Please state how many lines of the material contain "left", giving nothing but the number.

....................

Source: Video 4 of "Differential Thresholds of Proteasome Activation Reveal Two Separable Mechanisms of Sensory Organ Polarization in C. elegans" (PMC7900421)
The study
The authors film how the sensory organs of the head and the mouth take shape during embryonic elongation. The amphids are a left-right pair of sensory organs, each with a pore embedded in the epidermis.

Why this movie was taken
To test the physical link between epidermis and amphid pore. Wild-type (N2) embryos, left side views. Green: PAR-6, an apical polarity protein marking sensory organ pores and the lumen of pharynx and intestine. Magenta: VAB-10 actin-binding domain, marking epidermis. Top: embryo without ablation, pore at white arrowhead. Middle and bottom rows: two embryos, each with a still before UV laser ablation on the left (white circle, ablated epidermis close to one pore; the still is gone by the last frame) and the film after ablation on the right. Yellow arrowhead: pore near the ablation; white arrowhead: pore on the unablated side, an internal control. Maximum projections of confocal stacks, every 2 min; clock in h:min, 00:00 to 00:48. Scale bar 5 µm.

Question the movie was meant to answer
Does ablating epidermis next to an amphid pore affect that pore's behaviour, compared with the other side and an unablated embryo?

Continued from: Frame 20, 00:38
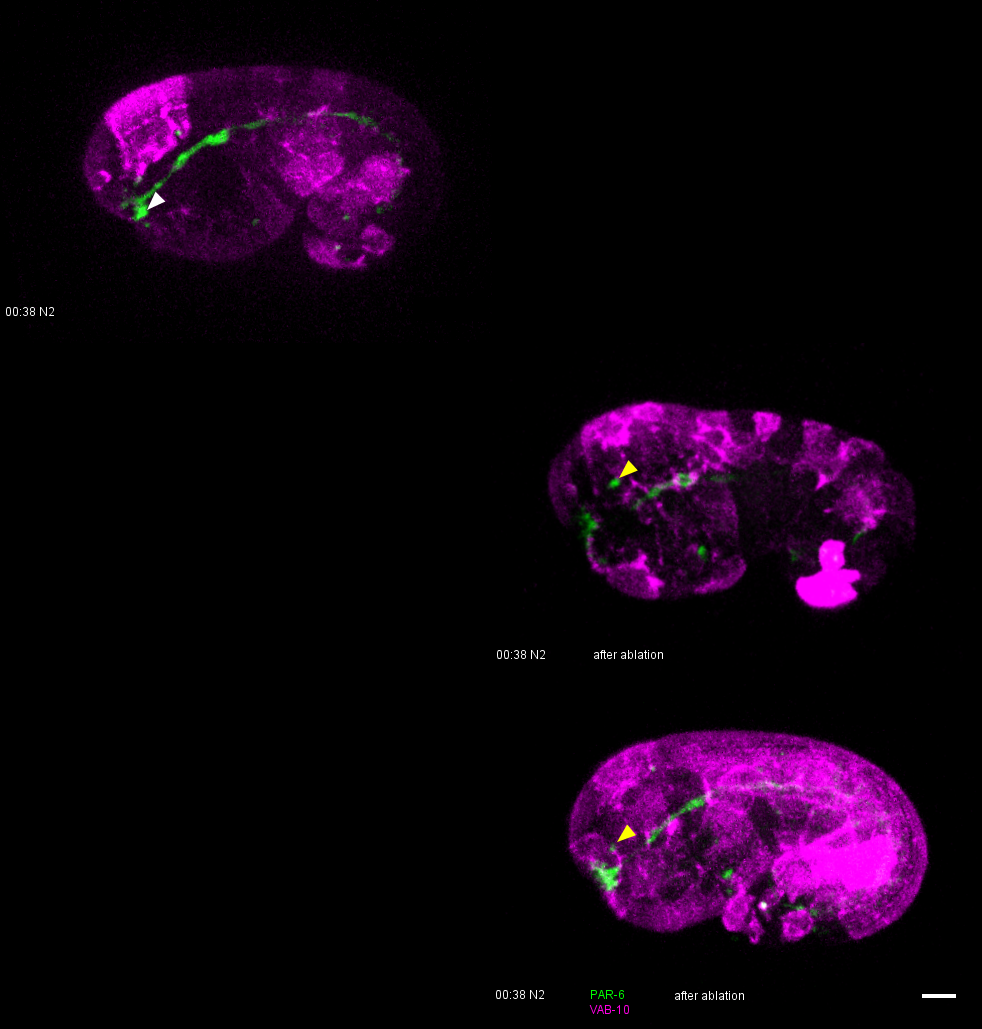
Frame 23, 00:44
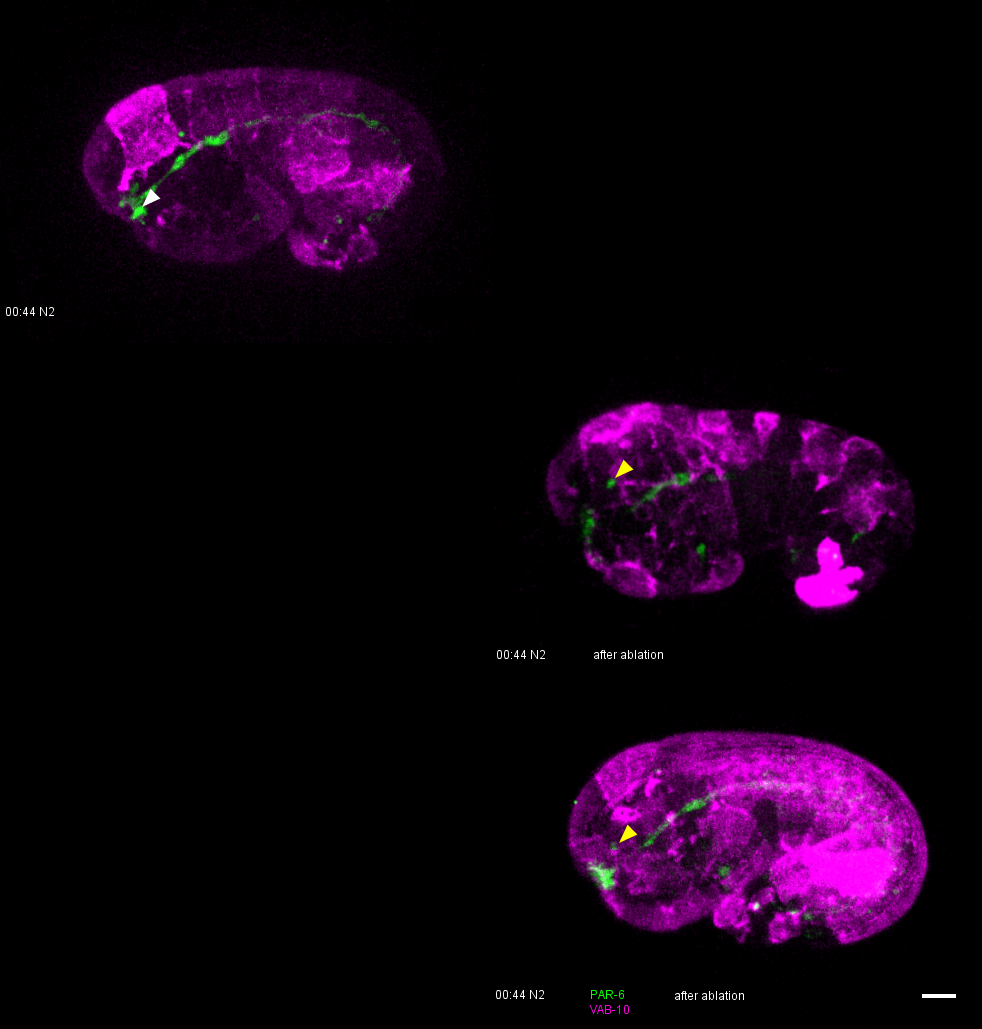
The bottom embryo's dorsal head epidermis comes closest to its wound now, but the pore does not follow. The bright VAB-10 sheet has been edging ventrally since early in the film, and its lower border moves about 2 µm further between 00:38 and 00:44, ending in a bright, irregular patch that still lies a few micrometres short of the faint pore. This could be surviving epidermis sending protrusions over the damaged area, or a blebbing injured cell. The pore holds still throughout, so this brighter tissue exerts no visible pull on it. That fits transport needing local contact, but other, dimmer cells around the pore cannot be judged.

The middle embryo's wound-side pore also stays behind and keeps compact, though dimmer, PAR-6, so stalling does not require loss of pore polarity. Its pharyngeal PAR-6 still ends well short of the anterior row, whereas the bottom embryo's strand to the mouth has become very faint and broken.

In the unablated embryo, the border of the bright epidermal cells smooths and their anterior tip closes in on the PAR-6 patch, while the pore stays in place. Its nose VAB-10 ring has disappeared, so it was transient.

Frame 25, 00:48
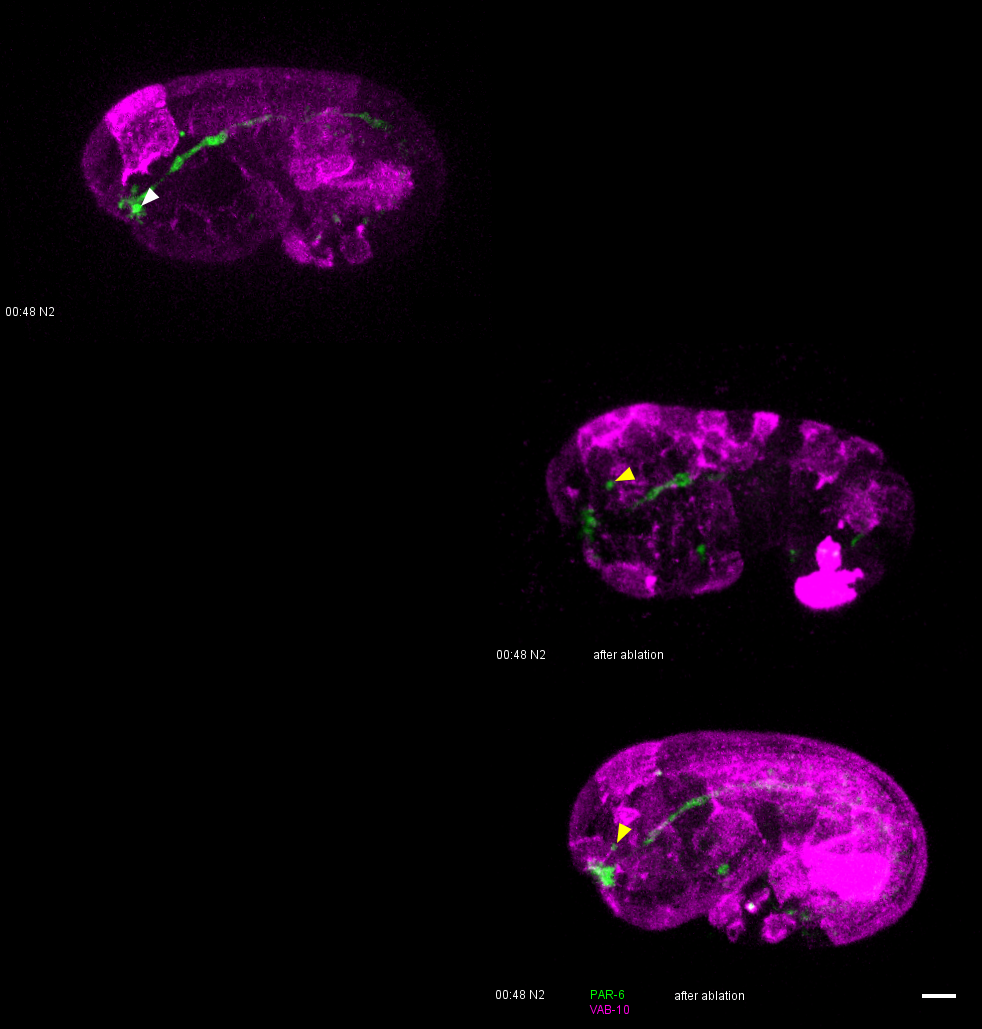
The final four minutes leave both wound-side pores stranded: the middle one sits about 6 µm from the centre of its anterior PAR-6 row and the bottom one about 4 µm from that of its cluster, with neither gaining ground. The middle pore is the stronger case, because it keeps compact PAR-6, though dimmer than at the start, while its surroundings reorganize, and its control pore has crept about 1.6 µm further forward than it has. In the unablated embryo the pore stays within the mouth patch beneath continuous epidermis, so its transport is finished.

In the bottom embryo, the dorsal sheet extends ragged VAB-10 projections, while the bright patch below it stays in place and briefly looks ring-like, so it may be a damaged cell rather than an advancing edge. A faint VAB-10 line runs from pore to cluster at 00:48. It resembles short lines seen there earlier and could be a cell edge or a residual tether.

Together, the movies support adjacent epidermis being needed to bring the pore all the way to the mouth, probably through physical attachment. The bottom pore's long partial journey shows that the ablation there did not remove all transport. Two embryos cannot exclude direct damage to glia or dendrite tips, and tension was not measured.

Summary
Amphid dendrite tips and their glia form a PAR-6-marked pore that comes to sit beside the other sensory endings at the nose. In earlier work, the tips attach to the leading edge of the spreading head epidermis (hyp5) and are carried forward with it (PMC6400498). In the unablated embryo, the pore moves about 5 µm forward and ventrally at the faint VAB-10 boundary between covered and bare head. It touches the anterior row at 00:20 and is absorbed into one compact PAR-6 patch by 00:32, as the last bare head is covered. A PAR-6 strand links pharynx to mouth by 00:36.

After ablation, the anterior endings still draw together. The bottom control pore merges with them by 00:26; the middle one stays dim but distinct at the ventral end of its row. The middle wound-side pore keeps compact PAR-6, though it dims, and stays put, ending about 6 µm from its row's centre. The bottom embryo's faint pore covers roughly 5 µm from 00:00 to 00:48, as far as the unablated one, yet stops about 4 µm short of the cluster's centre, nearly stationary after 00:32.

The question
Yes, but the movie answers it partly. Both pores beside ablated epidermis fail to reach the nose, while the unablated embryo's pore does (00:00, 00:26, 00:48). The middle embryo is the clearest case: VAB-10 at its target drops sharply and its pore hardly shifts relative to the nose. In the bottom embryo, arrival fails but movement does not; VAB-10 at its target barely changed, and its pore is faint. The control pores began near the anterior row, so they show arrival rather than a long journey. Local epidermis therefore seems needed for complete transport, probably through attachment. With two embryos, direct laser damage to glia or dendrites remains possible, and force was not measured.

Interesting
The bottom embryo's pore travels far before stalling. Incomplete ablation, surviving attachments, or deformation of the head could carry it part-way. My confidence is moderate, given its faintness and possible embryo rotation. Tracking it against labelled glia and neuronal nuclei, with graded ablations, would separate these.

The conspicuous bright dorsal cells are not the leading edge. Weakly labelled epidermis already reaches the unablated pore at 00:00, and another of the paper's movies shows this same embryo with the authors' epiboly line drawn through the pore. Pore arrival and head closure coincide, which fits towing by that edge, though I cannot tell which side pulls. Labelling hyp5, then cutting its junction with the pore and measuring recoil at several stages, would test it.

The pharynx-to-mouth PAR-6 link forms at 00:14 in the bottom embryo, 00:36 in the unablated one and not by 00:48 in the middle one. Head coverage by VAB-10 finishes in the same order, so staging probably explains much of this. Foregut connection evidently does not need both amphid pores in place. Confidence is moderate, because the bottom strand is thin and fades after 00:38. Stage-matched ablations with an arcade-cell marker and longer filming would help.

....................

**Answer to this task:**
2